• [Task description]: Reproduce all the data exactly, without pictures.

• [Records from a collection]:
:::
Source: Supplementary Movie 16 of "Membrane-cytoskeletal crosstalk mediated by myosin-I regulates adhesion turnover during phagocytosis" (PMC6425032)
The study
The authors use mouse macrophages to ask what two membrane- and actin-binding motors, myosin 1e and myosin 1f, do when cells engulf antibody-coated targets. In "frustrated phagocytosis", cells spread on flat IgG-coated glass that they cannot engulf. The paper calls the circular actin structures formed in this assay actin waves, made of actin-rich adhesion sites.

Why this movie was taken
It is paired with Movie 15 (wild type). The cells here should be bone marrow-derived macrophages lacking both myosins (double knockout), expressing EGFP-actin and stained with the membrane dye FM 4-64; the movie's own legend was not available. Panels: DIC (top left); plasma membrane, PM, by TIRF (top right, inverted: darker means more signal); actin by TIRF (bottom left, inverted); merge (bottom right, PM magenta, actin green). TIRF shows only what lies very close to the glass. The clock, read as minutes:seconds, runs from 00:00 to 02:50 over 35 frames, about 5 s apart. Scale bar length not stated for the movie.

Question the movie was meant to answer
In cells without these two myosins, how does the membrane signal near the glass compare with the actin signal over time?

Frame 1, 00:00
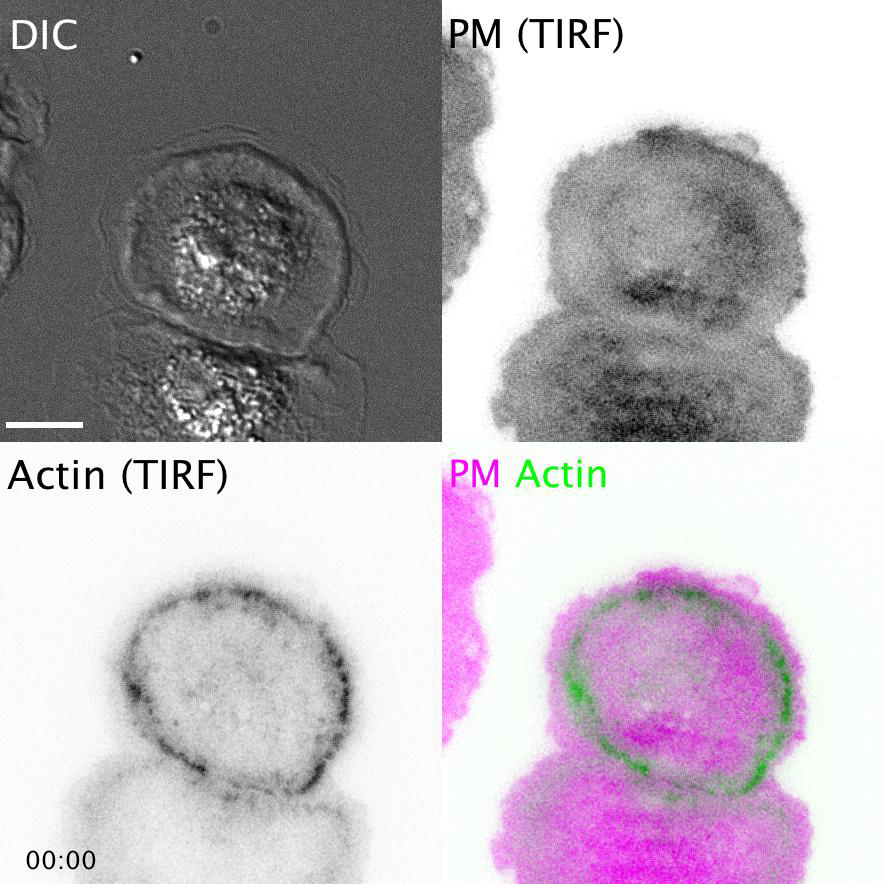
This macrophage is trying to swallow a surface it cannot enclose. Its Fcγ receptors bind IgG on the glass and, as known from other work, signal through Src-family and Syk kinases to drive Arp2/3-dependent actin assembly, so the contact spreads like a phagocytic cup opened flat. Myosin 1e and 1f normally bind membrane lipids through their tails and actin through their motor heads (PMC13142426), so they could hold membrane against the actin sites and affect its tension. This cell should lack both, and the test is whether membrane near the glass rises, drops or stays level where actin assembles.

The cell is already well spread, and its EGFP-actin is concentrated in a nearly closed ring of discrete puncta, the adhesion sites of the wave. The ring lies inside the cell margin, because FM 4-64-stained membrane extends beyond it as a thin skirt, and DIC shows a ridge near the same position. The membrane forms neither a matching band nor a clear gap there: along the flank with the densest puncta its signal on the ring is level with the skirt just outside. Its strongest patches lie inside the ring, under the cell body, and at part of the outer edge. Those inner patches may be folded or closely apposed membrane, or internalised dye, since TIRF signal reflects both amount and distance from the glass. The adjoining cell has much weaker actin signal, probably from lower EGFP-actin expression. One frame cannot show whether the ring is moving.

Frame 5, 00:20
:::
• [Your response]:
Source: Supplementary Movie 16 of "Membrane-cytoskeletal crosstalk mediated by myosin-I regulates adhesion turnover during phagocytosis" (PMC6425032)
The study
The authors use mouse macrophages to ask what two membrane- and actin-binding motors, myosin 1e and myosin 1f, do when cells engulf antibody-coated targets. In "frustrated phagocytosis", cells spread on flat IgG-coated glass that they cannot engulf. The paper calls the circular actin structures formed in this assay actin waves, made of actin-rich adhesion sites.

Why this movie was taken
It is paired with Movie 15 (wild type). The cells here should be bone marrow-derived macrophages lacking both myosins (double knockout), expressing EGFP-actin and stained with the membrane dye FM 4-64; the movie's own legend was not available. Panels: DIC (top left); plasma membrane, PM, by TIRF (top right, inverted: darker means more signal); actin by TIRF (bottom left, inverted); merge (bottom right, PM magenta, actin green). TIRF shows only what lies very close to the glass. The clock, read as minutes:seconds, runs from 00:00 to 02:50 over 35 frames, about 5 s apart. Scale bar length not stated for the movie.

Question the movie was meant to answer
In cells without these two myosins, how does the membrane signal near the glass compare with the actin signal over time?

Frame 1, 00:00
This macrophage is trying to swallow a surface it cannot enclose. Its Fcγ receptors bind IgG on the glass and, as known from other work, signal through Src-family and Syk kinases to drive Arp2/3-dependent actin assembly, so the contact spreads like a phagocytic cup opened flat. Myosin 1e and 1f normally bind membrane lipids through their tails and actin through their motor heads (PMC13142426), so they could hold membrane against the actin sites and affect its tension. This cell should lack both, and the test is whether membrane near the glass rises, drops or stays level where actin assembles.

The cell is already well spread, and its EGFP-actin is concentrated in a nearly closed ring of discrete puncta, the adhesion sites of the wave. The ring lies inside the cell margin, because FM 4-64-stained membrane extends beyond it as a thin skirt, and DIC shows a ridge near the same position. The membrane forms neither a matching band nor a clear gap there: along the flank with the densest puncta its signal on the ring is level with the skirt just outside. Its strongest patches lie inside the ring, under the cell body, and at part of the outer edge. Those inner patches may be folded or closely apposed membrane, or internalised dye, since TIRF signal reflects both amount and distance from the glass. The adjoining cell has much weaker actin signal, probably from lower EGFP-actin expression. One frame cannot show whether the ring is moving.

Frame 5, 00:20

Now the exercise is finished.